What does 3D printing contribute to the radiological image?

José Luis Martín, head of the Radiodiagnosis Service at the San Cecilio University Hospital in Granada.

radiologist Jose Luis Martinhead of the Radiodiagnosis Service of the San Cecilio University Hospital of Granada, is clear and concise: “Collaboration between engineers and radiologists in 3D printing improves health”. This has been stated in the X Global Meeting of Hospital Engineeringorganized by Medical Writing. Likewise, Martín added that this relationship between the two professionals “is already a reality”.

The specialist explained during his presentation at the table ‘Management of Medical Technology with an Impact on Health‘ the importance of 3D printing in the health of patients. In this sense and to put a bit of context, Martín has underlined that “the evolution of the image in Radiology goes from the motherboard, the computed tomography (CT), to the virtual models that are made in the teams of the different Services. However, the step that really adds value to the radiological image is to have these models in plastic, so that the surgeon can touch and manipulate it“.

“Having plastic models gives added value to the radiological image”

Some models or prototypes of additive manufacturing that, according to Martín, “began to be made by laboratory engineers”. In this sense, the radiologist added that “the 3D imaging has taken an exponential leap since engineers have joined radiologists. All this is included in the same objective that all professionals have: “Improving the patient’s health”.

The process and clinical applications of 3D printing

The entire 3D printing process is carried out in the Radiology Services and this is so because “the key factor in 3d print is the image”, pointed out Martín. In this regard he added that “the images are found in a formato Dicom (Digital Imaging and Communication On Medicine)which is how the communication of images in Medicine is produced”. However, with this format a main problem arises and that is that “the 3D printer does not accept Dicom images, it only accepts other types of formats” which, according to Martín, are the following:

  • STL format (Standar Tessellation Language): This standard tessellation language defines surfaces as a collection of triangles, called facets, that are put together like a puzzle, and the more triangles you get, the more precision you get.
  • AMF format (Additive Manufacturing File Format) that is designed to overcome the limitations of the STL and allows features such as surface texture, color, and material properties to be incorporated into each part.

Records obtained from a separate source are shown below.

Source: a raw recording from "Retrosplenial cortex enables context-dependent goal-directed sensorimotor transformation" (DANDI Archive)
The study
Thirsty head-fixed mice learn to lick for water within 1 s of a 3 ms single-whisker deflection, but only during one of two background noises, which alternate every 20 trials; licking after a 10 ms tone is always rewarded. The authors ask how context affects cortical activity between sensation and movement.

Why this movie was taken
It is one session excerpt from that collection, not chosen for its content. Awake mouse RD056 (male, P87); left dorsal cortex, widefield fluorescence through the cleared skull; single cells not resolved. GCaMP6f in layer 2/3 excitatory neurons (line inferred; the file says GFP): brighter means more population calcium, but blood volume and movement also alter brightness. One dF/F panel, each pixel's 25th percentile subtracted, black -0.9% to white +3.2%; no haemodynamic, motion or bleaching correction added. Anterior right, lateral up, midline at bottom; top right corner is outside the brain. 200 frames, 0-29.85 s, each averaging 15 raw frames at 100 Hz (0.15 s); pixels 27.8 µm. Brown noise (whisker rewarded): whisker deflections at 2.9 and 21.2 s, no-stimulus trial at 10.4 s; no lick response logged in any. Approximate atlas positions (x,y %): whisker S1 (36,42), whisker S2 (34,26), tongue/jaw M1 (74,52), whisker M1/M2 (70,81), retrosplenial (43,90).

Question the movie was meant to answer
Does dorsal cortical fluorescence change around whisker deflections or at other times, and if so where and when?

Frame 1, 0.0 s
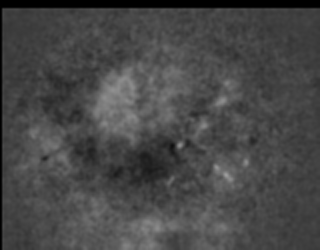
The left dorsal cortex of an awake mouse is filmed as a sheet of layer 2/3 excitatory neurons, whose pooled calcium is reported by GCaMP6f. In mice generally, a whisker deflection travels through brainstem and thalamus to whisker S1, then within tens of milliseconds to S2 and whisker motor cortex; tongue/jaw M1 typically becomes active with licking. Each frame averages 0.15 s, so the order of those first steps will be largely blurred. The experiment asks whether this sheet changes around deflections at 2.9 and 21.2 s, in a noise context where whisker-triggered licking is rewarded, or at other times, without any logged lick.

Nearly 3 s before the first deflection, the cortex is already unevenly active. Whisker S1 stands modestly above its own low baseline as a broad patch reaching toward S2, retrosplenial cortex near the midline is weakly raised, and the cortex between them sits low. Tongue/jaw M1 shows no comparable broad rise. This probably reflects spontaneous activity or self-generated whisking, though whiskers are not filmed and uncorrected blood volume could contribute. The small bright and dark spots anteriorly are more likely vessel edges shifting with slight movement than active neurons.

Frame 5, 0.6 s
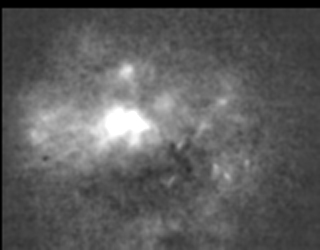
Whisker S1 fires a strong, focal population event more than 2 s before the first logged deflection. Between 0.5 and 0.6 s its calcium signal jumps past the top of the display range near the expected barrel field. A smaller separate focus appears laterally, close to S2, in the same frame. S1 and S2 are reciprocally connected in mice, so co-activation fits, but 0.15 s averaging cannot show which led. The jump is too abrupt for blood volume and too compact for simple brain movement, so synchronous neuronal firing is the likeliest source. The trigger could be an unlogged whisker contact, self-generated whisking or a spontaneous burst.

Before this, whisker S1 as a whole held its raised level of about 1%, with its medial side brightening slightly, while activity grew posteriorly, probably in visual or association cortex, and extended toward S1 by 0.5 s. Whether that rise helped recruit S1 is unclear. Whisker and tongue/jaw motor cortex show no comparable surge, so the strong response remains mainly sensory.

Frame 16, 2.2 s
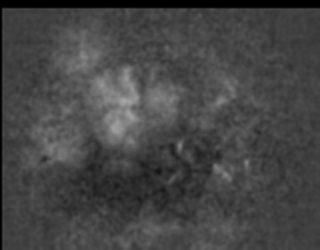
The S1 population burst spreads, then falls by about half, all before the first logged deflection. By 0.9 s the saturated core has enlarged posteriorly, and a bridge of activity joins it to the lateral focus near S2, probably through local and S1-S2 excitatory connections. A weak rise also appears along the midline from retrosplenial cortex toward whisker M1/M2. By 1.2 s whisker S1 has dropped from around or above 3% to between 1.5 and 2%, a fall over about 0.3 s that fits GCaMP6f decay once the strongest firing ends.

S1 does not go quiet: it stays above its pre-burst level of about 1% until 2.1 s and rises slightly again at 1.8-2.0 s, so neurons there probably keep firing. Modest activity also shifts anterior to it. A posterolateral patch, perhaps near auditory cortex, peaks around 2.0 s and then weakens, suggesting ongoing spontaneous or whisking-related activity.

The cortex medial to S1 darkens by 2.0 s and this extends posteriorly by 2.2 s. Reduced firing is possible, but delayed blood-volume increase, which absorbs light, could contribute. S1 therefore approaches the deflection with an active, uneven baseline.

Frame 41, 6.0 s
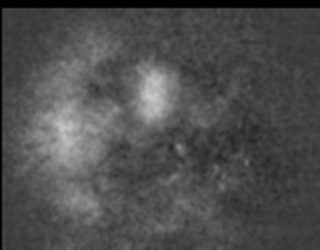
Whisker S1 and S2 brighten together just after the 2.9 s deflection. The medial side of whisker S1 had sunk to baseline by 2.9 s. In the next frame, at 3.0 s, it and a separate focus near S2 rise (peaks about +1.1 and +0.6%), and by 3.2 s the rise has spread through whisker S1, S2, probable auditory cortex and medial S1. The place, pairing and timing fit a whisker-evoked response, but it is one trial on a moving baseline and is much weaker than the 0.6 s burst. Motor cortex rises only slightly. The response fades by 3.5 s, then medial whisker S1 fires again at 3.6-3.9 s and most strongly at 4.5-4.7 s. These bursts are too late for the first sensory volley; recurrent activity or self-generated whisking could drive them.

Between them, around 4.2 s, anterior somatosensory and posterior cortex fall low while a posterolateral patch, probably auditory cortex, strengthens into two foci. At 5.4 s posterior, probably visual, cortex rises with anterior S1 and a broad area near tongue/jaw M1. By 6.0 s the motor rise has faded, while anterior S1, perhaps its limb or face territory, has strengthened.

Spontaneous state changes or unlogged movement could drive these later episodes. The low phase at 4.2 s lifts within about 0.3 s over S1, favouring reduced firing over slow blood-volume change alone.

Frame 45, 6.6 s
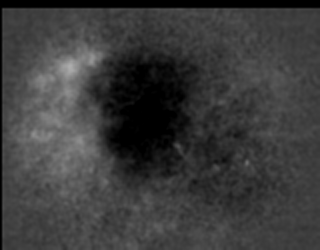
Anterior S1 fires a brief burst and then falls into a deep trough. The focus present at 6.0 s brightens and spreads forward by 6.2 s, probably across mouth or forelimb territory, with a weaker rise near tongue/jaw M1. By 6.3 s only its anterior part remains raised. Unlogged mouth or limb movement could explain this sensory-motor pairing, though no movement is filmed.

Cortex behind and medial to the burst is already low at 6.2 s. Between 6.5 and 6.6 s, a broad area including much of whisker S1 drops below the display floor. A 0.15 s fall fits a synchronous pause in tonic firing, with residual calcium clearing, better than slow blood-volume change alone. Recurrent inhibition or reduced thalamic drive are possible causes, which calcium imaging cannot separate.

Posterior, probably visual, cortex and the posterolateral, perhaps auditory, patch stay raised, so the pause is regional. No logged stimulus falls here.

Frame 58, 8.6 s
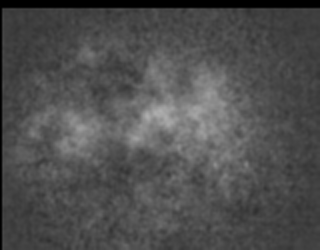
Somatosensory cortex alternates between widespread silence and brief local bursts, with no logged stimulus. At 6.9 s, a compact focus fires in anterior S1, perhaps mouth or forelimb territory, inside what had just been the trough, and it is gone by 7.2 s. The low phase then returns and deepens over whisker S1 and anterior S1 by 7.5 s. By 8.0 s it has partly lifted, and at 8.2 s a small group of neurons fires at the anterior edge of the whisker S1 site.

Recurring within a second, these troughs probably reflect shared pauses in layer 2/3 firing and calcium clearance. Slow, synchronous fluctuations of this kind are known in S1 of quietly awake mice. Blood volume alone would be too slow.

By 8.6 s the whisker focus has faded, while activity spans anterior S1 toward tongue/jaw M1, with a separate posterior, probably visual, patch. The auditory-side patch had largely faded by 7.5 s. Recovery is therefore staggered by region; unlogged movement could contribute to the sensory-motor rise.

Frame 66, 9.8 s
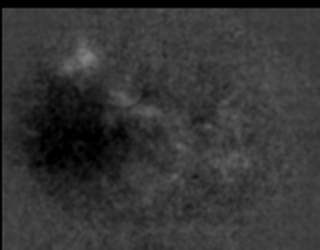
Low activity now moves to posterior, probably visual, cortex, which had stayed raised during the earlier somatosensory trough. Anterior S1 and frontal cortex toward tongue/jaw M1 brighten together by 8.7 s. By 9.0 s the strongest activity lies toward the motor side, and most of it has decayed by 9.3 s. Unlogged mouth or limb movement could explain this, but no lick is logged.

Cortex medial to whisker S1 dims at 9.3 s and partly recovers by 9.6 s, as posterior cortex begins to fall. By 9.8 s much of posterior cortex, up to the back edge of whisker S1, is below the display floor. A fall within about 0.5 s fits a shared firing pause with calcium clearing, though delayed blood volume after the 8.6 s activity could deepen it.

The probably auditory patch returns by 9.0 s and persists beside this trough, so the pause is regional. Brown noise is continuous, so it alone does not explain the patch's timing. No logged stimulus occurs here.

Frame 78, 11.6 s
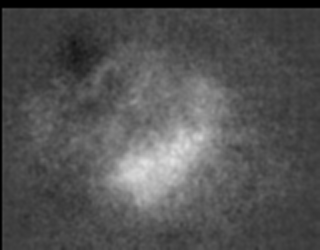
Cortex just medial and anterior to whisker S1 fires a strong, extended burst about 1.2 s after the start of the no-stimulus trial at 10.4 s. By 11.6 s it forms a band from probable trunk and hindlimb S1 forward toward forelimb S1 and the motor border, having been only weakly active at 11.3 s. This fast rise fits synchronous neuronal firing, perhaps with a body or limb movement, though none is filmed. Whisker S1 and frontal motor cortex are not comparably recruited.

The posterior trough lifts unevenly from 10.1 s and is largely gone by 11.3 s. Meanwhile, activity moves from an arc across lateral and anterior S1 at 10.1 s to a brief focus in anterior S1 at 10.5 s, then at 10.8 s to whisker S1 and the cortex just anterior to it, with a smaller rise in S2; this fades by 11.3 s. The whisker S1-S2 rise without a deflection is a useful control: modest co-activation near a stimulus cannot by itself be called evoked, although here anterior S1 takes the larger share.

The probably auditory patch, raised at 10.7 s, is below baseline by 11.3 s and stays low, so regions still pause separately.

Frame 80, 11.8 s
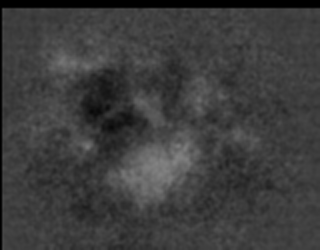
The medial S1 burst is ending: neurons in probable trunk and hindlimb S1 have largely stopped firing together, and their calcium is clearing. The band dims in place by roughly half within 0.3 s, as expected for GCaMP6f decay. Its forward extension toward forelimb S1 fades most, so activity does not travel on into motor cortex; tongue/jaw M1 shows only a faint, small rise.

Meanwhile a firing pause appears to shift from the probable auditory patch into whisker cortex. The patch, still dark at 11.6-11.7 s, is already past its lowest point; the low area reaches toward S2 and S1 by 11.7 s, and by 11.8 s it covers the posterior part of whisker S1 and nearby S2 while the patch itself turns weakly positive. Such quick replacement argues against blood volume as the main cause. The pause could be a travelling drop in excitation or separately timed regional pauses; inhibition linked to the neighbouring burst is also possible, but untested here.

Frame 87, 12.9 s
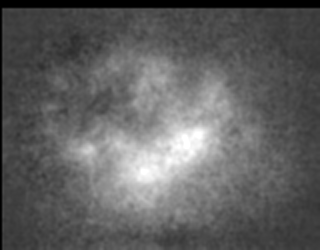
Limb and trunk somatosensory cortex fires a second, stronger burst, about 1.3 s after the last, now within a broad activation of dorsal cortex. The earlier burst decays almost to baseline by 12.3 s, while the probably auditory patch and posterior, probably visual, foci rise. By 12.6 s only one visual-side focus remains strong and its neighbours have dropped low, so posterior regions still switch separately.

Activity then builds across anterior S1 toward the motor border at 12.6 s and widens by 12.8 s. At 12.9 s a band with two saturated cores, probably trunk/hindlimb and forelimb S1, reaches the motor border. This abrupt rise fits synchronous firing, perhaps with a body movement or arousal shift; neither is recorded here. The general haze could include scattered light or movement.

Whisker S1 lifts out of its pause but stays comparatively weak, and tongue/jaw M1 rises only modestly. No logged stimulus falls here, so this burst is not whisker-evoked by the task.

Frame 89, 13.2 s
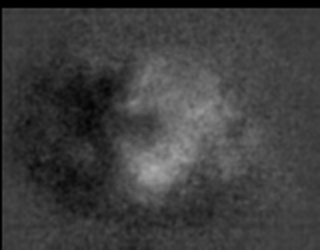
The broad activation breaks up region by region, and posterior cortex drops into a firing pause. Neurons in probable forelimb S1 and the visual-side focus lose much of their shared activity by 13.1 s, while the probable trunk/hindlimb group holds a compact, saturated core for one more frame and then dims by 13.2 s. The limb band therefore contains at least two populations with separate timing, perhaps following different body parts in an unfilmed movement.

The pause is first clear behind whisker S1 at 13.1 s, then by 13.2 s covers probable auditory and visual cortex up to whisker S1's posterior edge. That speed fits reduced firing with calcium clearance better than blood volume alone, although movement could add to the loss of the general haze. Anterior S1 toward the motor border stays moderately active, and a small focus appears at whisker S1's anterior edge, so silence stops partway across somatosensory cortex. No logged stimulus falls here.

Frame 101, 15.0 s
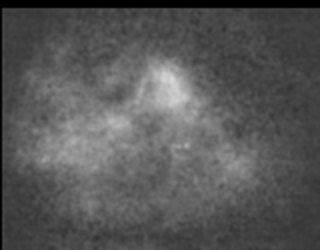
Dorsal cortex falls into a wide firing pause, then re-engages over about a second. By 13.5 s the silence has spread from posterior cortex through the limb band and most of S1. Whisker S1 is the exception: neurons at its anterolateral edge stay weakly active, and by 13.8 s a compact group at the expected barrel site fires while the cortex around it remains low. So a local whisker-region event can occur within a pause, again without a deflection.

Medial cortex, from trunk/hindlimb S1 toward retrosplenial, recovers first at 14.1 s, followed by anterolateral S1 at 14.4 s. By 14.7 s posterior, probably visual, cortex and a frontal patch between tongue/jaw and whisker motor areas have joined. At 15.0 s activity concentrates in anterolateral S1, perhaps mouth or face territory, while the visual peak softens and spreads. This sensory, visual and motor co-activation could accompany unfilmed facial movement or raised arousal; no lick is logged. The thin curved streak beside anterolateral S1 may follow a vessel edge.

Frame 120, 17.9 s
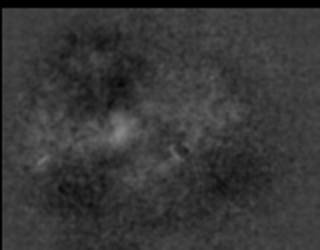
Whisker S1 enters its longest active episode so far, with no logged stimulus. By 15.5 s activity has left anterolateral S1, which drops low, and concentrates at the medial side of the expected barrel site. That group remains strong in every frame through 17.4 s, its core shifting slightly, so neurons there probably kept firing or burst repeatedly; GCaMP6f decay from one burst would be shorter. Sustained self-generated whisking could drive this, although whisker M1/M2 is not comparably raised.

Meanwhile a firing pause appears to move forward: from anterolateral S1 at 15.9 s to the tongue/jaw motor border at 16.5 s, then toward whisker motor cortex by 17.4 s, as activity returns behind it. This could be a travelling loss of excitation or separately timed pauses.

A probably auditory patch, raised at 16.5 s, weakens slowly. By 17.9 s it, nearby S2 and lateral whisker S1 are low, as is posteromedial cortex, leaving a faint remnant of the whisker focus. Pausing neurons fit this drop, perhaps deepened by delayed blood volume after the sustained activity.

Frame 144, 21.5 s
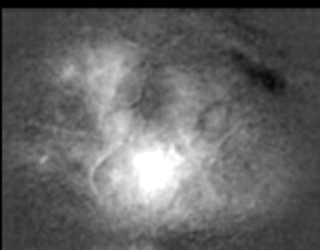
The second deflection, at 21.2 s, is followed by a rise that starts in whisker cortex. In the next frame, at 21.3 s, the medial side of whisker S1 and a separate focus near S2 brighten together (about +1.8 and +1.2%), with only a weaker rise medially toward whisker M1/M2. These are the sites that rose first after the 2.9 s deflection, so whisker-evoked firing is likely. S2 lags S1 by only a few milliseconds in other mice [PMC6972923], so these frames cannot order them.

By 21.5 s a second stage follows, the largest activation so far. Its saturated core is probable trunk/hindlimb S1, the territory of the 11.6 and 12.9 s bursts, and whisker and tongue/jaw motor cortex rise with it. The deflection may have triggered a startle or body movement that recruited this area, or a spontaneous burst may have coincided. Vessel edges sharpen at 21.5 s, so brain motion probably adds to the haze. Anterior S1 near tongue/jaw cortex was already low from 20.7 s, so its silence at 21.3 s was not caused by the deflection.

Beforehand, regions kept taking turns. A deep pause at 18.5 s gave way to anterior S1 activity at 19.1 s, then medial whisker S1 and visual-side activity by 19.6 s. Cortex near the tongue/jaw motor border was active at 20.3 s but silent by 20.9 s, so the deflection met a largely quiet cortex.

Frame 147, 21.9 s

Likewise, Martín has also expressed during his speech all the process that is carried out for 3D printing. It begins with “the obtaining the imagecontinue with the segmentation (not everything is printed, only what is needed), continue with the step of change dicom format to stl and finally the Print of the model“. Regarding the first step of obtaining the image, Martín explained that “high resolution images neededpreferably collected through CT, since they have high contrast, high spatial resolution and minimize the effect of partial volume”.

The symbiosis between doctors and engineers

The radiologist has specified that, when carrying out all these tasks, it is necessary to talk about “the symbiosis of doctors and engineers“. To carry out the four steps mentioned above, Martín has expressed that “the first part of obtaining the images is done by the X-ray technicians. Subsequently, they are reviewed by the radiologist who is the one who performs the segmentation, that is, ‘draws’ which part can be printed, since not everything is printed. And, in the third step of change dicom format to stl it is carried out by the engineers with the medical team, and from there, the last one is carried out, which would be the 3d print“.

“Teamwork creates the almost perfect symbiosis between doctors and engineers. A real symbiosis, nothing futuristic”

For Martín, all of this is “teamwork and create that almost perfect symbiosis between doctors and engineers. A symbiosis that is real, nothing futuristic because it is already providing solutions to patients.”

Clinical applications of 3D printing

Martín has also listed what are the clinical applications that the 3d print and has highlighted some such as the Cardiologyvascular and column cases such as the complex scoliosis, among other. In fact, the radiologist has given an example that is only done in the United States and it is “the impression of the face of a patient who has had an accident and has suffered facial trauma. Therefore, they print the face of the deceased patient and reconstruct the possible deformations it has suffered”.

In this sense, the radiologist explained that the advantages of 3D printing “They are, fundamentally, surgical planning and the reduction of time in the operating room. This reduction supposes a saving that exceeds what the manufacture of the object is worth. In addition, reduces time in the operating roomwhich means that the patient spends less time in the ICU, fewer complications and, thus, hospital discharge is brought forward”. To all this, Martín has pointed out that, “despite all these advantages, 3d printing It can’t be done for all patients, but for special ones.”

“3D printing contributes in teaching, in healthcare practice and in research and innovation”

Lastly, the radiologist wanted to put on the table a new line that his hospital is already working on and that is “tissue printing using so-called bioinks. What is done is liposuction, the fat is extracted from the one you get the stem cells and the differences to the tissue you want to print. Those cells are printed, sterilized and placed”. Ultimately, “the 3D printing contributes in teaching, in healthcare practice and in research and innovationMartin concluded.

Although it may contain statements, data or notes from health institutions or professionals, the information contained in Medical Writing is edited and prepared by journalists. We recommend the reader that any questions related to health be consulted with a health professional.